Is $\mathscr F(\mathrm{Hom}_{R\text{-mod}}(M,N))=\mathrm{Hom}_{S\text{-mod}}(\mathscr F(M),\mathscr F(N))$?

by Al Jebr   Last Updated August 11, 2019 16:20 PM

Let $R$ and $S$ be commutative rings.

Let $\mathscr F$ is a functor from $R$-mod to $S$-mod.

Let $M,N$ be two $R$-modules.

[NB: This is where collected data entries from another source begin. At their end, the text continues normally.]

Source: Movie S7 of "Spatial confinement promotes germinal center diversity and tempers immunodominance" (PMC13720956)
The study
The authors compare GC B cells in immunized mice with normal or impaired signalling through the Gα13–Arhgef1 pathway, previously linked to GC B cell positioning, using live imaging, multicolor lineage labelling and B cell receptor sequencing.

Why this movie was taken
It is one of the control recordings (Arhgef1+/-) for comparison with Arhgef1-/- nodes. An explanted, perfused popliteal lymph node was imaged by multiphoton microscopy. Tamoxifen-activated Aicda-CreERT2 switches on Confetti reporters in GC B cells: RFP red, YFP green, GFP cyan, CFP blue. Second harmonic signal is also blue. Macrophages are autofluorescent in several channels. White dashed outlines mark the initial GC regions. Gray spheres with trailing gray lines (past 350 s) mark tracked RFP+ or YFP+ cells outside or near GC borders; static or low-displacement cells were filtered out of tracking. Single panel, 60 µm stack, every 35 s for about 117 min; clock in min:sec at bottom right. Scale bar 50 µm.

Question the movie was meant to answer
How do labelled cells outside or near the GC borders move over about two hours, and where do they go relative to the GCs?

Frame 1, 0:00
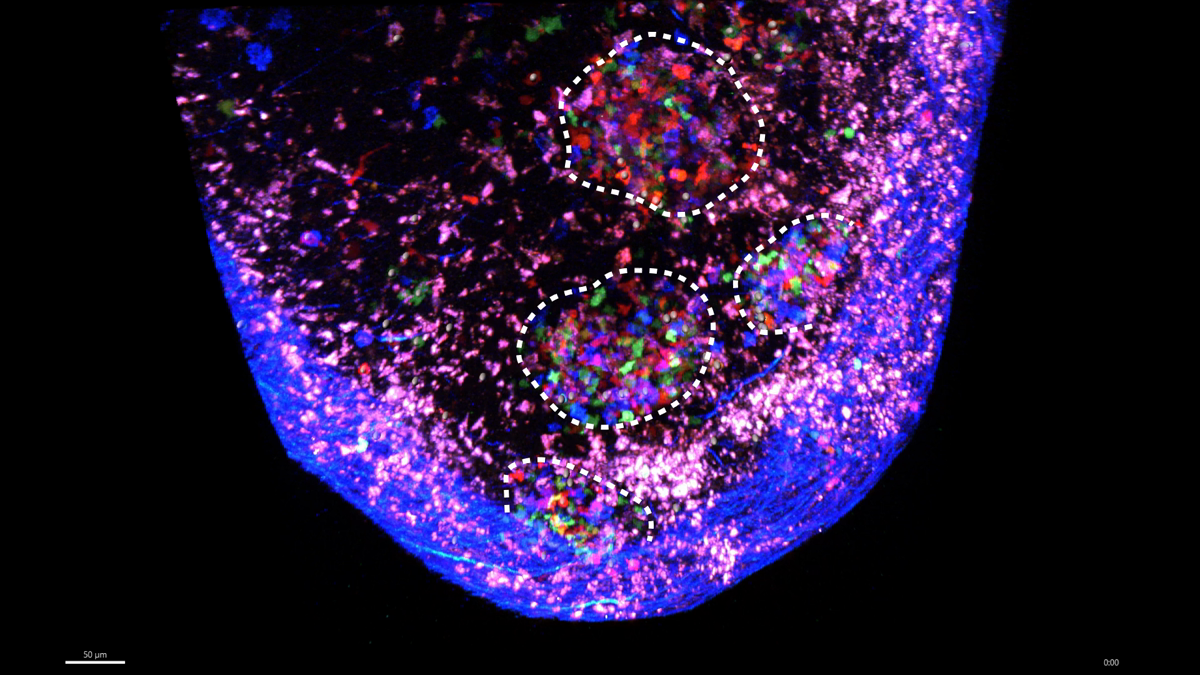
Germinal centers (GCs) are sites in the lymph node where activated B cells proliferate, mutate their receptors and compete for antigen and T cell help. From other work, S1PR2 on GC B cells signals through Gα13 and Arhgef1 to activate RhoA, which restrains migration and helps hold the cells in a cluster. This Arhgef1+/- node should retain enough of that signalling to serve as the control, showing how often labelled cells wander outside a GC and whether they return, leave or enter another.

At the start, four GCs are compact and separate, with Confetti-labelled cells packed inside the outlines and far sparser between them. Each GC mixes several reporters, so none is dominated by one labelled lineage, although the GC deepest from the tip of the node appears richer in RFP+ cells. One reporter can still cover many unrelated clones. The two smaller GCs lie against the rim, where second harmonic signal shows the collagen capsule and a dense band of multichannel autofluorescence is probably macrophages of the sinuses.

Some cells already lie outside the borders, and spheres mark tracked ones near the GC edges and in the macrophage-rich zone. A single frame cannot say whether they are leaving, arriving or simply patrolling; some may be plasma cells or memory B cells descended from labelled GC cells.

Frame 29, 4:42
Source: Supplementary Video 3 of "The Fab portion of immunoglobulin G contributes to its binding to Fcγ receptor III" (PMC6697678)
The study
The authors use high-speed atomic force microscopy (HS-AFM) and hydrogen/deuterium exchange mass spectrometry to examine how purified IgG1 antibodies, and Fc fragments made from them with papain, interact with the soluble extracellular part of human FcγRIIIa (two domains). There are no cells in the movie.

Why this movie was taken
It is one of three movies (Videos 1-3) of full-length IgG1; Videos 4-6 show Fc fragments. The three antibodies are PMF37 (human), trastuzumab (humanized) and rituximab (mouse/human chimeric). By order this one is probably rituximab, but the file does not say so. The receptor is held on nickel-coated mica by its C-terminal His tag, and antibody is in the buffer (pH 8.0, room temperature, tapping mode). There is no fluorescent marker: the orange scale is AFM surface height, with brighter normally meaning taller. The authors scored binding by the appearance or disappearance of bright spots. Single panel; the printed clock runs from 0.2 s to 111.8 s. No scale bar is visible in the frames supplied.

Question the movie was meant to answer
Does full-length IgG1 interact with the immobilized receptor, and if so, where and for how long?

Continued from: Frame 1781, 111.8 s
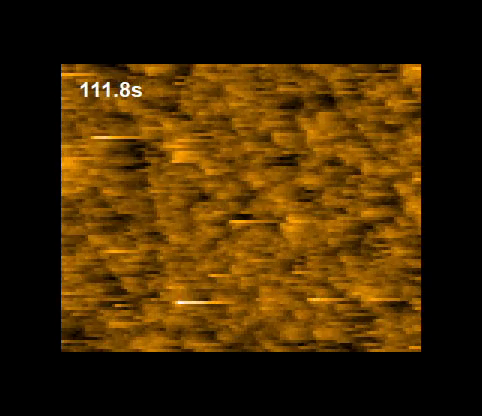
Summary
FcγRIIIa is the receptor through which natural killer cells sense antibody-coated targets. Here its extracellular domains are tethered to mica while human IgG1 PMF37, named on the title card, diffuses above; a captured antibody should stand above the receptor layer for a time. A dense, probably receptor, carpet is present from 0.2 s. Tracking fails from 1.8 to 6.6 s (with identical blank frames from 2.6 to 6.0 s) and again from 8.2 to 10.0 s, but the carpet returns, so the protein was not stripped off. From 10.2 s compact raised molecules come and go, as brief IgG1 captures would. After about 18 s the carpet slides left by about half a percent of the field width per second, so dwells must be read relative to it. Some spots last one scan (88.8 s), many one to three seconds, and a few six to ten. One low site stays raised from 32.2 to 55.2 s. Tracking fails briefly at 105 s, and contacts continue to 111.8 s. Field-wide brightness changes are height-scale or tracking effects, not mass binding.

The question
The movie answers partly. Raised molecules repeatedly appear and disappear on the receptor layer, consistent with reversible IgG1 binding. The best-timed cases are near the centre (14.4 to 15.8 s, about 1.4 s; 77.6 to 84.4 s, about 7 s), at the left border (70.8 to 80.2 s, about 9.6 s), low on the right (91.8 to 100.4 s, about 8.5 s), on the right (102.6 to about 108.8 s, about 6 s) and at 88.8 s (under about 0.4 s). Among the taller spots the median is about 1.4 s. They are scattered across the carpet, though some places are reused. Deep carpet gaps persist about as long, so duration alone does not prove binding; the raised spots differ mainly in standing out more strongly than any gap. Height alone cannot show whether Fc or Fab touches the receptor, or exclude moving receptor clusters. No receptor-only control is shown, and 1.8 to 6.6 s, 8.2 to 10.0 s and 105 s cannot be scored.

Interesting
1. Candidate dwells differ widely (under 0.4 s at 88.8 s; about 7 and 9.6 s for the captures ending near 84 and 80 s). IgG1 might make weak encounters as well as stable Fc complexes, perhaps strengthened by Fab contacts. Confidence is low to moderate, because clusters cannot be excluded. Compare dwell distributions for IgG1, Fc, F(ab')2 and deglycosylated IgG1, plus a receptor-only surface.

2. Some places are occupied repeatedly. The right site is raised at 91.6 to 94.4, 95.4 to 96.8, 100.4 to 101.6 and 102.6 to about 108.8 s, and the low site is raised from 32.2 to 55.2 s and in bouts to about 70 s. A favourably oriented receptor rebinding antibody, one flexing antibody or a receptor cluster could do this. Confidence is moderate that the places recur, low for the cause. Add competing Fc, or wash antibody out.

3. Between 36.6 and 42.4 s one tall feature alternates between two neighbouring positions, mostly one at a time. A single IgG1 may pass between adjacent receptors or swing its Fab arms. Confidence is low to moderate, since the tip could push molecules. Vary tapping force and receptor density, and compare with Fc.

Then $\mathrm{Hom}_{R\text{-mod}}(M,N)$ is an $R$-module and $\mathrm{Hom}_{S\text{-mod}}(\mathscr F(M), \mathscr F (N))$ is an $S$-module.

Since $\mathscr F: R\text{-mod} \to S\text{-mod}$ is a functor, then this defines a function $$\mathrm{Hom}_{R\text{-mod}}(M,N) \to \mathrm{Hom}_{S\text{-mod}}(\mathscr F(M),\mathscr F(N)).$$

However, since $\mathrm{Hom}_{R\text{-mod}}(M,N)$ is itself an $R$-module, do we know what the object $\mathscr F(\mathrm{Hom}_{R\text{-mod}}(M,N))$ must be based on $\mathscr F$?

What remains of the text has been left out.